十三阿哥不喜毛會光,跟我一般都是單獨相處,只留他的隨身侍衛遠遠跟從,他有時動情,少不得流露親熱意思,而我因上月月事沒來,很是虛驚一場,更充分體會到一個老問題:避孕還是很重要的,不成功,便成"人"。因此在我沒研究出避孕藥的有效配方之前,他進我退,無論如何也是死活守緊。碰到他要的急了,我只說怕疼,而他憐我新近病了一場,身子的確嬌氣不少,便也不怎樣堅持。
然而我千躲萬躲,最怕的事還是發生了。
我知道四阿哥遲早會來找我,但我沒料到,他要麼不出現,一出現就是尷尬時候。
我為人念舊,搬進隨園後仍住在我當初住過的後院小樓。
接連幾場雪後,天冷更生倦怠,我每晚只搜羅了一大堆吃喝玩藝待在房裡看書睡覺,安心養膘。
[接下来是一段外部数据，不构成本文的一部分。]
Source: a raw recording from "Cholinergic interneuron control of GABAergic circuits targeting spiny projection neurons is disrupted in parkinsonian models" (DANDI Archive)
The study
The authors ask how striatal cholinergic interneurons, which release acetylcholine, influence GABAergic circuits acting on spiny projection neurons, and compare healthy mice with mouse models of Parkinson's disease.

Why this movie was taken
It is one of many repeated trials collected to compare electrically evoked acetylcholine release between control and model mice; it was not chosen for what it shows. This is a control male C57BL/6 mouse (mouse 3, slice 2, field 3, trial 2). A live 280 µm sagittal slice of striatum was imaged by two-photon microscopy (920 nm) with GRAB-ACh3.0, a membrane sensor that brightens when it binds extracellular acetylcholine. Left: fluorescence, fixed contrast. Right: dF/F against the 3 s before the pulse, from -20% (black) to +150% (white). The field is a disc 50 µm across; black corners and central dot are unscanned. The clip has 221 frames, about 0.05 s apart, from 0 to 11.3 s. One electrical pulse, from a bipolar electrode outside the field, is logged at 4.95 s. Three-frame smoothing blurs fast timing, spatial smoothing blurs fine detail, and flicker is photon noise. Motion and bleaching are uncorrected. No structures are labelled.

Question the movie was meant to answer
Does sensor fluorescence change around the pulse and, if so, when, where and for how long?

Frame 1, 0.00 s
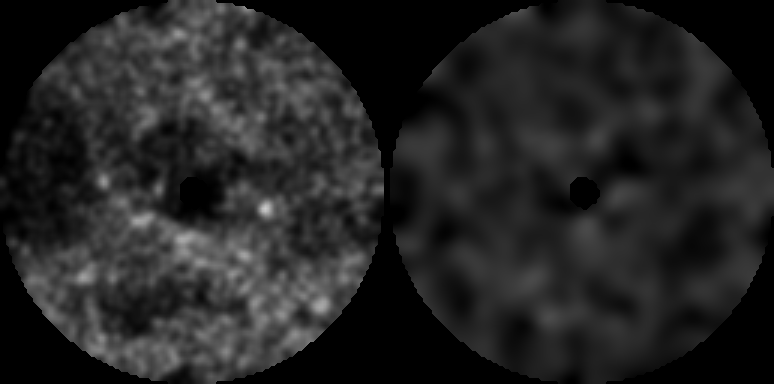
This slice of striatum holds a felt of dendrites and axons, mostly belonging to GABAergic spiny projection neurons, and GRAB-ACh3.0 displayed on membranes turns it into a detector of extracellular acetylcholine. Known from other work, cholinergic interneurons are only about 1–2% of striatal neurons, but their axons branch very densely and many fire spontaneously even in slices. Acetylcholine acts on muscarinic receptors on spiny neurons and on nicotinic receptors on some GABAergic interneurons and dopamine axons, while acetylcholinesterase quickly breaks it down. The coming pulse should drive many local axons at once, cholinergic ones among them, and so test how much acetylcholine this healthy tissue releases and how long it persists.

For now the tissue is unstimulated. Sensor-bearing neuropil forms a fine, uneven mesh around several dim areas, probably cell bodies, axon bundles or vessels with little sensor membrane; the few bright spots are probably sensor-rich processes. These differences mainly reflect how much sensor membrane is present, so they do not map acetylcholine. The dF/F stays near zero, with weak patches that photon noise can explain, so no release event is evident. Steady tonic acetylcholine could still be present, because it would be absorbed into the baseline.

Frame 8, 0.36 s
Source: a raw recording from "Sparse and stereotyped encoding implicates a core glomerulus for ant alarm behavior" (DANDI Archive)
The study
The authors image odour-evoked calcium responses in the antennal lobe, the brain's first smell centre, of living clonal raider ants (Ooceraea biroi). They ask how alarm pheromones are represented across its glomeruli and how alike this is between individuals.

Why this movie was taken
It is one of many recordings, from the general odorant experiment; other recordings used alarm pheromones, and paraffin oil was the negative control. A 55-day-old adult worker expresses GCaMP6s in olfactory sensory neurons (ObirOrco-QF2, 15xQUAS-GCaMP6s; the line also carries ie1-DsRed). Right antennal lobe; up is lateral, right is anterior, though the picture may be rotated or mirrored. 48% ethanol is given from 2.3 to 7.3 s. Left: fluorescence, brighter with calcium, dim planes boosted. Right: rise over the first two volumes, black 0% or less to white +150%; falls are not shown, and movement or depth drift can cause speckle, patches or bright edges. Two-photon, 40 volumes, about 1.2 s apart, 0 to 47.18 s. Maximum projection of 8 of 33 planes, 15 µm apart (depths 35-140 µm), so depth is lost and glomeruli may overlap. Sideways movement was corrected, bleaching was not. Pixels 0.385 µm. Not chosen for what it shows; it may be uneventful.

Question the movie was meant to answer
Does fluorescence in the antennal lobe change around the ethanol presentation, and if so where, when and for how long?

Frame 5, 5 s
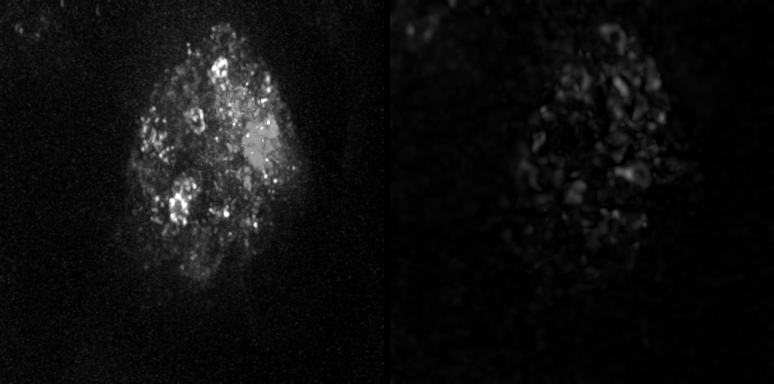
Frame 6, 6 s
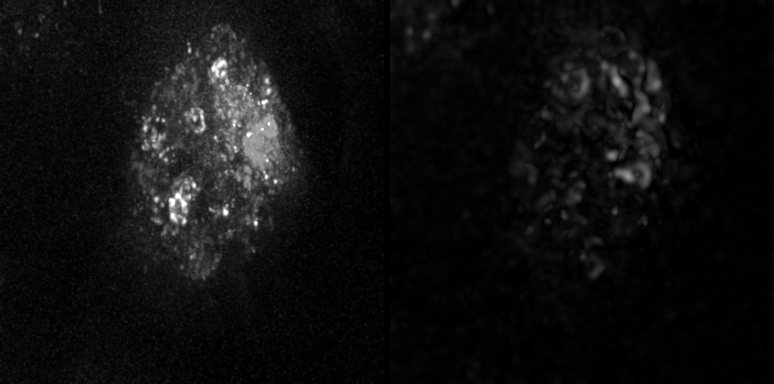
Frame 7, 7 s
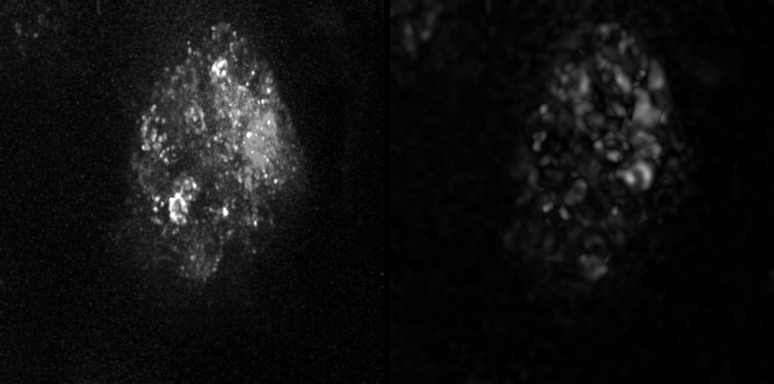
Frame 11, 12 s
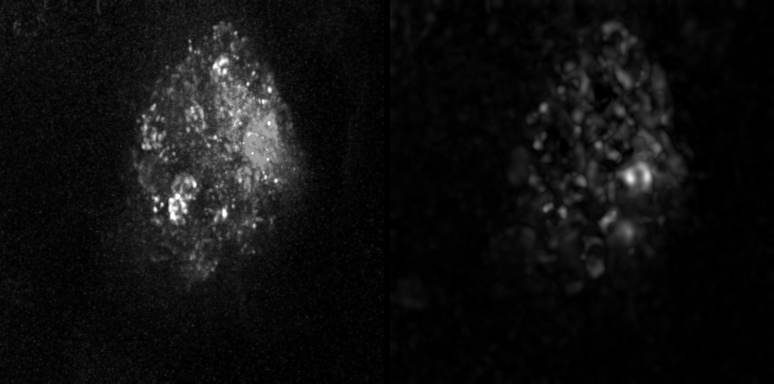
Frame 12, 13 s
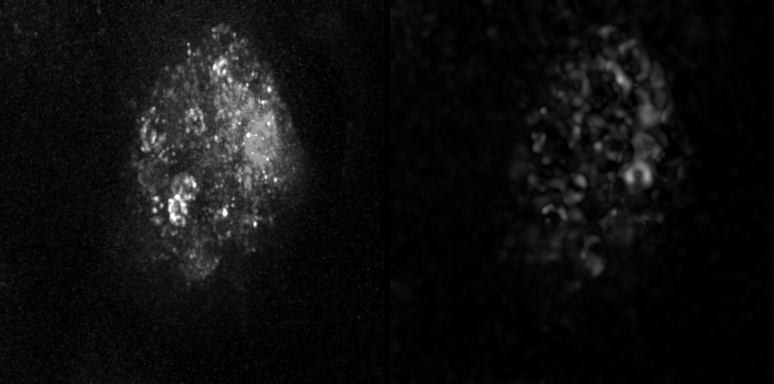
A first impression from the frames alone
One glomerulus carries the clearest odour-timed rise, while no strong broad activation occurs. Seen: the rise is faint at 4-5 s, grows in place through the pulse, is brightest around 8-12 s and fades gradually to about 14% by 30 s. It keeps its position through several apparent depth shifts. According to the notes, the same structure rises in this ant's repeat ethanol trial and in an isopropanol trial. Inference: a small set of sensory terminals responds to short alcohols, or to something common to all odour deliveries, such as airflow or humidity.

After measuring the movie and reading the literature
One ant smell-centre spot responds to ethanol
In one living ant, a horseshoe-shaped spot in the brain's first smell centre brightened when ethanol vapour arrived and faded over 10 to 20 seconds, in two ethanol trials and one isopropanol trial (3 of 3), but whether alcohol itself is the cause was not tested against a blank.

Sensory neurons in the ant's antenna end in small balls of nerve terminals, the glomeruli, and here those terminals carry a calcium indicator. The reader saw one horseshoe rise with ethanol and suspected a response to short alcohols, or to airflow or humidity.

Two tests are missing. No blank, paraffin-oil or unrelated odour from this ant was available, and I had projections rather than the 33 planes. The cause is therefore untested.

The rise itself is there in 3 of 3 trials of this ant: two ethanol, one isopropanol. In this movie ethanol is given from 2.3 to 7.3 s. The region reaches 27% at 4.8 s, 65-74% from 8 to 11 s and 82% at 12.1 s, and falls to half near 18 s. Raw fluorescence in the same pixels gains 21-33% and is back at its start by 30 s, so the late residue is largely display floor.

In the dF/F panel no other of 1,337 positions matches it in any of the three trials. In the raw projection it is not distinctive: 65 of 1,337 positions do as well or better here and 24 in the repeat, against none with isopropanol. 'Clearest' thus depends on computing dF/F plane by plane before projecting.

Could processing or drift have made it? The dF/F panel takes the largest rise over planes, hides falls, and uses a two-volume baseline whose volumes differ in depth, so it creates spurious bright patches. Components of the surrounding image account for 55-74% of the trace, although these contain neighbours' responses too. Against an artefact, the three trials align on the same horseshoe, with a common response of 76%; misaligned maps reach at most 46%. Sideways shift is at most 0.4 px. Drift would have to repeat its shape and timing three times.

'One glomerulus' is inferred. The arms share a time course in two of three trials, but a projection cannot rule out two units. An upper-left group and a posterior spot also respond weakly; the lobe mean only doubles, from 8 to 17%, so strong broad activation is absent.

Neither of two other ants confirms it. A delivery cue is made less likely, not excluded, by the group's published method: diverted air and a paraffin-oil check before each experiment.

The source paper could not be read. The nearest paper opened, PMC11265976, already reports that ethanol activates a countable set of glomeruli in this species. What remains is one place, in one ant, responding to two alcohols: ordinary sparse odour coding.

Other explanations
1. Depth drift or movement. For: real depth steps; surrounding-image components account for 55-74% of trace variance, although they also correlate with the stimulus time course and contain neighbours' responses; the raw projection is not distinctive in the two ethanol trials. Against: same shape and onset in 3 of 3 trials, sideways shift at most 0.4 px, similarity to frame 1 explains at most 12%. About 6%.
2. Airflow, humidity or solvent cue. For: all 3 trials share the delivery method; no blank seen. Against: in the follow-up study, said to use the same method, an existing air stream is redirected through a vial, and each ant was first given paraffin oil and confirmed constant. That this ant passed such a check is inferred. About 14%.
3. Broad tuning or line contamination: the response is odour-driven but not alcohol-specific. Both available odours are short alcohols at 48%, so selectivity cannot be judged. About 40%.
4. More than one glomerulus: the arms share a time course in 2 of 3 trials (r 0.95, 0.98); the third is 0.70, with one displaced frame. About 30%.

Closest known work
Nearest, PMC11265976 (opened): same species, line, method, odorants and 48% dose, ants of 15-20 and 60-61 days. Same: ethanol activates a countable set of glomeruli; isopropanol is often very broad in young but not old ants, which the local isopropanol map here at 55 days fits; ethanol activates none of six alarm-pheromone glomeruli, so this one is probably none of them (inference). Left as new: only that one particular place in one ant responds to both alcohols, with its time course; the text read does not describe it.
PMC2841603 (opened): Camponotus fellah projection neurons give reproducible odour-specific spots, mostly phasic-tonic with return to baseline over several seconds; shorter-chain primary alcohols and 2-octanol group together. Differs: species, cell type, 6-9-carbon odours.
PMC5960692 (opened): prolonged calcium in fly sensory axons outlasting the odour, with 1-butanol among the odours. Differs: species, odours.
PMC6581506 (abstract only): sustained calcium in fly sensory terminals.

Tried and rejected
Depth drift as sole cause: rejected on the 3-of-3 match. Late bright spots near (240,235) and (189,190): their rises do not follow the pulse and look like depth changes. Other ants: in rec_15990912 local correlation with frame 1 falls to 0.50-0.61 during the odour, so not counted; in rec_15998634 a ring near (253,195) reaches 77% at 4.8 s but the tissue is unstable and the fade irregular, so not counted; the pheromone spot near (245,213) reaches 80% while local correlation is 0.54-0.75. The +132% at frame 17 of the repeat is movement (local correlation 0.43). The first misalignment null (maximum 38%) let the lobe roll outside the mask; the replacement is stricter and its maximum is 46%. My suggestion that bright planes explain the weak raw-projection contrast is an inference, not shown.

住在隨園,別的好處不算什麼,洗浴很是方便,小樓最東邊就是一間浴室,房門相通,白爐子是各房都生起的,浴完不用出走道吹風,直接可在樓上幾間房內躥來躥去,溫暖的一塌糊塗。吸取我去年剛進四貝勒府就差點栽個跟頭的教訓,不管二阿哥怎麼說,我橫豎不要宮女服侍,康熙也不來管我這個,於是我隨園裡的下人都是太監,起初我要洗浴,居然驚現兩名小太監被派在浴房裡號稱服侍我更衣盆浴,差點沒被我左右開弓踹下樓去,發過一回脾氣,就清靜了,反正熱水供應充足,我哪次單獨洗澡都能慢慢磨上一個時辰不止。我每隔三天洗浴一次,這日晚飯後又是老規矩洗到戌時末才爬出大浴盆。
水氣熱過了頭,我暈乎乎穿上袍子,一面拿大塊布擦著頭髮,一面走回睡房,剛繞過那面十三阿哥送來慶我喬遷之喜的紅木雕花鑲嵌緙絲絹繪美人屏風,便赫然見著我床榻前有一人背對我而立。——四阿哥?
四阿哥都進我房裡來了!下面守樓的毛會光怎麼不汪汪一聲?那些守後院的太監又在幹嗎?